Keep Showing Up: Building a Consistent Thought Leadership Practice

In an ongoing attempt to spend less time on my phone, I’ve been doing some Internet Experiments.

Namely, a month ago, I deleted Instagram (my #1 time-sucking app) from my phone. Instagram was the only personal social media I had left. I stopped using Facebook years ago. I left Twitter when the Elon sagas started. But there was still a lot of content I thoroughly enjoyed on Instagram: pictures of my friends and their kids, useful parenting ideas, cooking inspiration, politics, news, and culture updates that made me feel like I knew what was going on in the world, and some of my niche interests like DIY home projects.
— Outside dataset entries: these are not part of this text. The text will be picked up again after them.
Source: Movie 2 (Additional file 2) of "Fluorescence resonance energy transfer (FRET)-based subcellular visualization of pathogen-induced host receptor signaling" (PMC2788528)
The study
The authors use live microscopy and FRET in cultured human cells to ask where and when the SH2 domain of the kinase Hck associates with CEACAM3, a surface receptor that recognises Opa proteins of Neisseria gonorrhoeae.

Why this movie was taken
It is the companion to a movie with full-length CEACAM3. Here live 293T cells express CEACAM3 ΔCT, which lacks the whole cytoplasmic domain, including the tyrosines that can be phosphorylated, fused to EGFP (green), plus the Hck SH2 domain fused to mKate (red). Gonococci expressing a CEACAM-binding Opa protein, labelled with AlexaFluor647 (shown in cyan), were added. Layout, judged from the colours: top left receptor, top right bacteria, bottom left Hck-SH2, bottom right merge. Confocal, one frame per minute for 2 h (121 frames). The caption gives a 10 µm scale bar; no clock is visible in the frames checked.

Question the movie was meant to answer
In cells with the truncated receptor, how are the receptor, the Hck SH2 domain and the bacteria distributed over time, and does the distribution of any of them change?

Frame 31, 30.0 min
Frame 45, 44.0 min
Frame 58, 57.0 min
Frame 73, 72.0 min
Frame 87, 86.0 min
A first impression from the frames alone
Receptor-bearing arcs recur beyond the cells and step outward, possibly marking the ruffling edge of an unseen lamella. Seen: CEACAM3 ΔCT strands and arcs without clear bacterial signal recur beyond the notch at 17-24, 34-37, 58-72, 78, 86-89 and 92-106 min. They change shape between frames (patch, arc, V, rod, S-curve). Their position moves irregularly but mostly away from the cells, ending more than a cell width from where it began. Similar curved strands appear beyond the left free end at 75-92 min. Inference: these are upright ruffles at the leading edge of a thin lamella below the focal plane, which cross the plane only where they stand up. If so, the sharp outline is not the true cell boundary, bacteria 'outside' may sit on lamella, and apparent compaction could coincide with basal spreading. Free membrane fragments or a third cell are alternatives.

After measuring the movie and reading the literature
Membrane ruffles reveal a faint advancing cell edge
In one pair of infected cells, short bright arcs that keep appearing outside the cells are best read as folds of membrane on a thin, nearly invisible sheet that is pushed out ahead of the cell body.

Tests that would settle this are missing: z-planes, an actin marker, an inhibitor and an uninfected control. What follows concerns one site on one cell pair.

But I didn’t like how addicted I felt to Instagram, and I wasn’t actually staying in touch with my friends there — we were just liking each other’s photos and sharing a tiny, edited views of our lives.

And here was a bigger problem: the ads were bumming me out. As an unavoidable side effect of using Instagram, I saw many ads every day about how I should fix my almost-forty-year-old skin, face, and body…and things I could buy to be better, shinier, and happier (spliced in quick succession between all of the things I liked seeing, listed above). Updating my ad preferences (fewer weight loss and anti-aging ads, please) had zero effect. I hated the way those ads made me feel.
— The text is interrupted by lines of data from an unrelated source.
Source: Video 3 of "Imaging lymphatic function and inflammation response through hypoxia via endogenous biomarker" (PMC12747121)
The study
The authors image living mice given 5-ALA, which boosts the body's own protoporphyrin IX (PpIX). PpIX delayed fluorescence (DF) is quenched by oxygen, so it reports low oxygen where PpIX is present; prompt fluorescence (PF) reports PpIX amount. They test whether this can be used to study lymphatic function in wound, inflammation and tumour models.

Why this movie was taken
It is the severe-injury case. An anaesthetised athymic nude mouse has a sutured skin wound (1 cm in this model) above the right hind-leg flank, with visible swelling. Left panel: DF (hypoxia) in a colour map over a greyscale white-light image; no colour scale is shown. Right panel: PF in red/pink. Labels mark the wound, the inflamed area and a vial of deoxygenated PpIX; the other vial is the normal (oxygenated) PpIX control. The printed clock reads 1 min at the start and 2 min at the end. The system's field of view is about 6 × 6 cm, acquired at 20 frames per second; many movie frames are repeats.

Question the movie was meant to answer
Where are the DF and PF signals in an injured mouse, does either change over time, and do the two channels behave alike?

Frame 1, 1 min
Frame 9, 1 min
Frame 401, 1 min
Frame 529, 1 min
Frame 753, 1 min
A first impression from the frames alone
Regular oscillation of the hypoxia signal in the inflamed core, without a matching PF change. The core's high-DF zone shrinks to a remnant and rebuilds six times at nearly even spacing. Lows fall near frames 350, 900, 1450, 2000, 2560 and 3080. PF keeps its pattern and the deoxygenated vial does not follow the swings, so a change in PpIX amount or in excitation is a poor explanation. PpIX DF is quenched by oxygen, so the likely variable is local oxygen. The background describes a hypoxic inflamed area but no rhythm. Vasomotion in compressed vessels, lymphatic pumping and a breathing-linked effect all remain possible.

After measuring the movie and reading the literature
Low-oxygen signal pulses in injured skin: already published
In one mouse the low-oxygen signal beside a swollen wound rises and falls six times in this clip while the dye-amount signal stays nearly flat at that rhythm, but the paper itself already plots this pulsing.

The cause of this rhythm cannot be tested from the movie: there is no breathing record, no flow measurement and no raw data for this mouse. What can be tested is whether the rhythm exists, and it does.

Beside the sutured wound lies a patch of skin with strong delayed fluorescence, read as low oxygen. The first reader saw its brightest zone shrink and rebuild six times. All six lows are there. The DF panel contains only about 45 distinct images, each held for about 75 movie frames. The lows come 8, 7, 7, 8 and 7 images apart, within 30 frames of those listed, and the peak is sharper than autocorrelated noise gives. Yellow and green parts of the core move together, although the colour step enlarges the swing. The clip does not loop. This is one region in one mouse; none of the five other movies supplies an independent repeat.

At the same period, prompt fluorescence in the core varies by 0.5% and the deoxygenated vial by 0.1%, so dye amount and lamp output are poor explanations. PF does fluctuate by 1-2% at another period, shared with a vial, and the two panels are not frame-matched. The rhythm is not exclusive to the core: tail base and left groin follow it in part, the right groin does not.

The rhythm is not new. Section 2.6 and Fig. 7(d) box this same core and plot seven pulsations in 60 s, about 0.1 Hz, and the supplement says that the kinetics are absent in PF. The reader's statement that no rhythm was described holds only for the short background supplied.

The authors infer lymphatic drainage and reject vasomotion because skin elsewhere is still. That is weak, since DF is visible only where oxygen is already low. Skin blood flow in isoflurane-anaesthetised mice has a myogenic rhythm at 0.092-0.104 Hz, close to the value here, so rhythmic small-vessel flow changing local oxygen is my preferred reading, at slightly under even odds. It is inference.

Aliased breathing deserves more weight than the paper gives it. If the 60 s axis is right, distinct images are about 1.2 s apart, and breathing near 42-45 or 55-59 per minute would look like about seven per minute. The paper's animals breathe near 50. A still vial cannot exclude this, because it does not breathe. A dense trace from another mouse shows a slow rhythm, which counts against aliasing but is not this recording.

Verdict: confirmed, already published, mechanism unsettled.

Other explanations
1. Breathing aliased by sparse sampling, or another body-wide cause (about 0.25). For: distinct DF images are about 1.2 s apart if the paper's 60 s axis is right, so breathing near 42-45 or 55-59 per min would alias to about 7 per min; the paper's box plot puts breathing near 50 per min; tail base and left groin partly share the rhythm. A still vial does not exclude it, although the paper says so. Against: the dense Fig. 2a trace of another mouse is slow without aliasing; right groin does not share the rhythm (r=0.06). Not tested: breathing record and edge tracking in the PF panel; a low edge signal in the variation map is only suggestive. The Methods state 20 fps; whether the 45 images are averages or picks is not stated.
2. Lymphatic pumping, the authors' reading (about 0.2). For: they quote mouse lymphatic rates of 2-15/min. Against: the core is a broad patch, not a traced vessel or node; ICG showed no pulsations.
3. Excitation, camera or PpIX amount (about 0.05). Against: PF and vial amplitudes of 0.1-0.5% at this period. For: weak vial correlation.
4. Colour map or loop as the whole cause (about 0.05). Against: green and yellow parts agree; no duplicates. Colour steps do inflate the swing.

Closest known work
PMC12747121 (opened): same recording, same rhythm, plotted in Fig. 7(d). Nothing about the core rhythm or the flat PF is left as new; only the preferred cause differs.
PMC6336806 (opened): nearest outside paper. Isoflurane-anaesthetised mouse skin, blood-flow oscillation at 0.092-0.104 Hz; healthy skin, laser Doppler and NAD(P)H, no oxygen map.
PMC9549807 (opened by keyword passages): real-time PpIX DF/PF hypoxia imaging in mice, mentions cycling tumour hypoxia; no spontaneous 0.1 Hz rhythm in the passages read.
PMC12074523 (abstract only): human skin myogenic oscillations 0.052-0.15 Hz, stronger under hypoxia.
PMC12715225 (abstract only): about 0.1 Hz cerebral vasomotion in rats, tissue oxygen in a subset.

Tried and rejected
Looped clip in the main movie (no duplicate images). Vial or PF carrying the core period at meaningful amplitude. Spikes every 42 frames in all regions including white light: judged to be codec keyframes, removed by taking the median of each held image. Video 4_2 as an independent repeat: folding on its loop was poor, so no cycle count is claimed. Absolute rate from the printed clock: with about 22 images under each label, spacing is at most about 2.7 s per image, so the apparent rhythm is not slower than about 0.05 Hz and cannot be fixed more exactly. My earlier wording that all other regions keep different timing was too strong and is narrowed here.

When I considered my next move, I was encouraged by other people’s conversations about deleting social media. (Here’s what I read: 6 Things I Learned from a Year Without Facebook and Instagram by Lindsey Pollak; Ten Arguments for Deleting Your Social Media Accounts Right Now by Jaron Lanier and this GQ interview with Jaron – found via the podcast A Thing or Two).

When I realized that I couldn’t get the content I liked without also seeing all the ads I didn’t like, I deleted the app.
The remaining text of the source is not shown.